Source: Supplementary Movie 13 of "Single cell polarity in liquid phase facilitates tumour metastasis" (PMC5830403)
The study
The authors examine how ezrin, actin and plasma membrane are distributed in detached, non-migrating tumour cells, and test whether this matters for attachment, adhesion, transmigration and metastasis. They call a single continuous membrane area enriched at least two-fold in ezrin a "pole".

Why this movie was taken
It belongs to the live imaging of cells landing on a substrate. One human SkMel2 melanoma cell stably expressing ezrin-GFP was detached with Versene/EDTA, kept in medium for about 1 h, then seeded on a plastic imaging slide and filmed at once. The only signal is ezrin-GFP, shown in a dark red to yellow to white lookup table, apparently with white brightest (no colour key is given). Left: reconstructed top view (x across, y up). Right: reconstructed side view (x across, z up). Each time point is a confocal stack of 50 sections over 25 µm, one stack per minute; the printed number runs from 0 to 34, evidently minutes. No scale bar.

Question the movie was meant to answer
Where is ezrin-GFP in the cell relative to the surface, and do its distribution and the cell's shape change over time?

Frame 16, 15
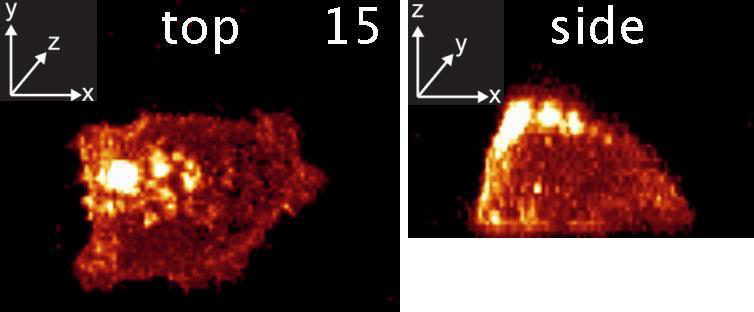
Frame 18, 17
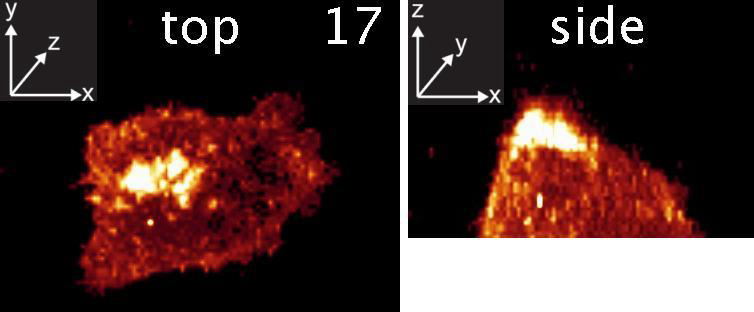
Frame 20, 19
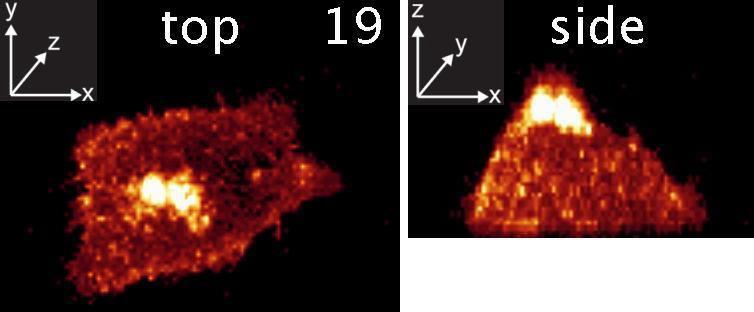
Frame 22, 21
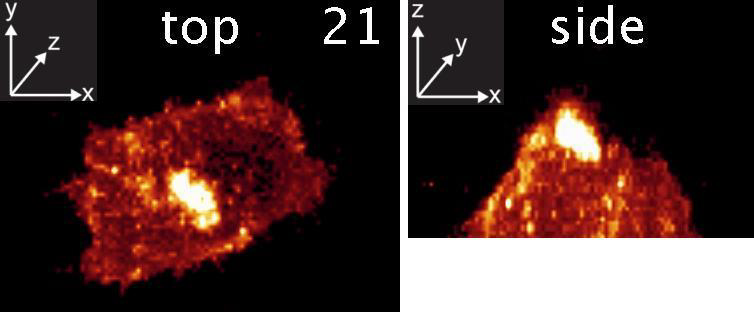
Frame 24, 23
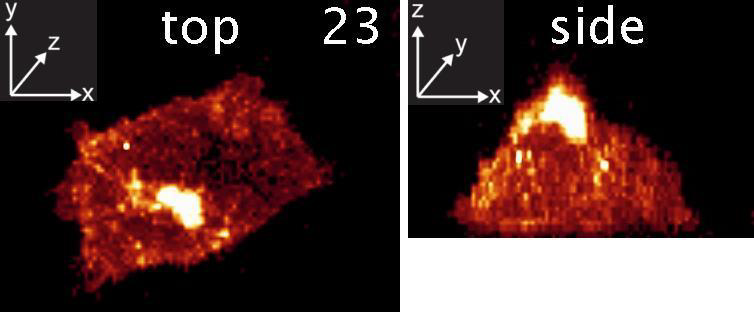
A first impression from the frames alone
The former pole flank protrudes clearly only after the pole has left it. Seen: while the pole covers this flank (clocks 0-11) its edge hardly advances, although the opposite side pushes out lobes and a corner beside the pole does reach outward. Once ezrin there thins, the edge gains fine spikes (about clocks 15-22). Later it forms angular corners, then a long pointed process and broad lobes reaching beyond the old edge (clocks 28-34). Known: ezrin ties membrane to cortical actin, and higher membrane-cortex attachment can suppress protrusion in other cells. Inference: the pole may locally block protrusion, and its departure may release the block. One flank thus serves as its own before-and-after comparison, adding to the evidence from the first spreading side. The delay of several minutes leaves room for simple late spreading or newly formed adhesions.

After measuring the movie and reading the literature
Little protrusion follows where the ezrin pole left
In one landing melanoma cell, after the ezrin-rich cap moved from one side to the top, only part of the vacated edge pushed outward while the rest drew slightly back, so the cap's departure is not shown to release a block on protrusion.

What the causal claim needs, local manipulation of ezrin and many cells, cannot be run here. What could be run came out split: in this one cell, 2 of 4 pole-covered sectors advanced after the pole left and 2 of 4 drew back.

Ezrin ties the membrane to cortical actin, so a thick pole might hold an edge still. The first reader proposed a before-and-after comparison: the flank is quiet under the pole, then protrudes once the pole has climbed to the top. I measured the outline by sector over all 35 frames.

The first half is roughly right. The opposite side advances steadily, +27 px at clocks 2-4 and +75 px at 31-34, and the pole leaves flank and base around clocks 13-17. The flank is not simply still, though: its 160-200° part moved out 9-10 px under bright ezrin and then withdrew, partly because the whole cell core shifts right.

The second half holds only in part. A process at 180-200° ends 17 px beyond the start, and 160-200° switches from retreat to advance, while uncovered sectors slow; this favours the reader. But 120-160° retreats after losing its ezrin, the left-upper quadrant ends at 7391 px against 7577 px, and the base process is intermittent, mostly 8-14 min late. Spikes rise on other edges as well. Edge ezrin and advance are weakly anti-correlated between sectors, not robustly within them.

None of four other movies shows a flank selectively held and then released. In Movie 14 a base fan appears after the pole lifts, matching the order, but the pole side is the first to protrude. Movie 15 spreads beneath a flank cap and opposite it. In Movie 16 one side protrudes after the pole turns away, yet the edge beside the pole grows as much. Movie 12 cannot test it.

The paper shows reorientation and faster spreading of polarised cells, and draws the pole as the later cell rear, but I found no plot of edge against ezrin. High ERM at non-protruding edges is known with perturbations (PMC11378911); what remains is one descriptive case.

My reading is ordinary asymmetric spreading with a mostly quiet former pole flank, 0.70. Seen: the partial, late process. Untested: any cause. The claim covers this one cell only.

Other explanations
1. Local ezrin block released by departure, about 0.13. For: 2 of 4 covered sectors switch from retreat to advance; opposite side leads; weak negative between-sector correlation; Movie 16, 0-45° fringe rises from 2-29 px (clocks 0-7) to about 500 px (clocks 12-13) as the pole turns from 54-89° to 126-141°. Against: the other 2 of 4 retreat; the edge moved out about 10 px beneath the pole at the start; delay; within-sector correlation not robust; in Movie 16 the 90-135° fringe beside the pole grew as much.
2. Geometry or adhesion, about 0.12: a steep pole wall keeps the base from forming a lamella until the cap rises, with no biochemical block. For: Movie 14, pole height 48 px (clock 9) to 108-136 px (clocks 14-15), base fan from about clocks 17-19. Against: no prompt response in the main movie; nothing in Movie 14 shows the other sides spreading earlier, so no selective hold is visible.
3. Projection, segmentation or drift artefact, about 0.05 for the late process: outline stable at thresholds 40-100 and the process survives core correction. More likely for the early advance and withdrawal, because core correction turns 160-180° before-departure retreat into slight advance.

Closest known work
Nearest opened: PMC11378911 (passages). Endothelial Rho is absent in protrusions and activates ERM proteins in retractions; inhibiting ERM kinases SLK/LOK promotes spreading and long processes. Same: high edge ERM goes with a non-protruding edge. Differs: spread cells, ezrin reporter and perturbation, no pole leaving a flank. What is left as new here: one descriptive case in a landing cell, without a demonstrated release.
PMC2994655 (opened at passages): reduced membrane-cortex attachment in zebrafish progenitors increases blebs at the expense of lamellipodia and filopodia. Same principle, different protrusion outcome, no pole.
PMC3426669 (opened at passages): apical moesin/actin domain in adhering endothelial cells; its loss gives irregular spreading. Same distal ERM cap; no flank release.
PMC3619129 (abstract only): ERM in T-cell uropods. PMC6718686 (abstract only): moesin restricts protrusions in border cells. PMC5830403: source paper, opened. Targeted searches for papers on membrane-proximal actin and actin-membrane release did not return them.

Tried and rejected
Not runnable: local ezrin recruitment, actin or adhesion readout, many-cell kymographs; these are what the causal claim needs.
Run: before/after rates per sector with and without drift correction: split, 2 of 4 for and 2 of 4 against. Velocity-ezrin correlation with lags and rotation null: weak, not robust within sectors. Thresholds 40-150: 150 discarded. First side-view base extents had the left edge stuck at the separator, redone. Movie 15 top-view segmentation unstable, so eye and side-view base extents only: left (cap side) x=276 at clock 5, 254 at 15, about 207-186 at 32-34; right 377, 394 and 433 at clock 30, later values drift-affected. Movie 16: mean cosine of fringe to pole -0.48, -0.18, -0.03, -0.26, -0.45, -0.55, -0.51 at clocks 0-6, then +0.06 to +0.36 at 7-17; cell and pole both move, so not decisive. Movie 12: faint base signal under the pole in side view, not counted.
#####
#### ASSIGNMENT
Using the listing above, show each line holding the string "tumour".

#### RESPONSE AREA
Source: Supplementary Movie 13 of "Single cell polarity in liquid phase facilitates tumour metastasis" (PMC5830403)
The authors examine how ezrin, actin and plasma membrane are distributed in detached, non-migrating tumour cells, and test whether this matters for attachment, adhesion, transmigration and metastasis. They call a single continuous membrane area enriched at least two-fold in ezrin a "pole".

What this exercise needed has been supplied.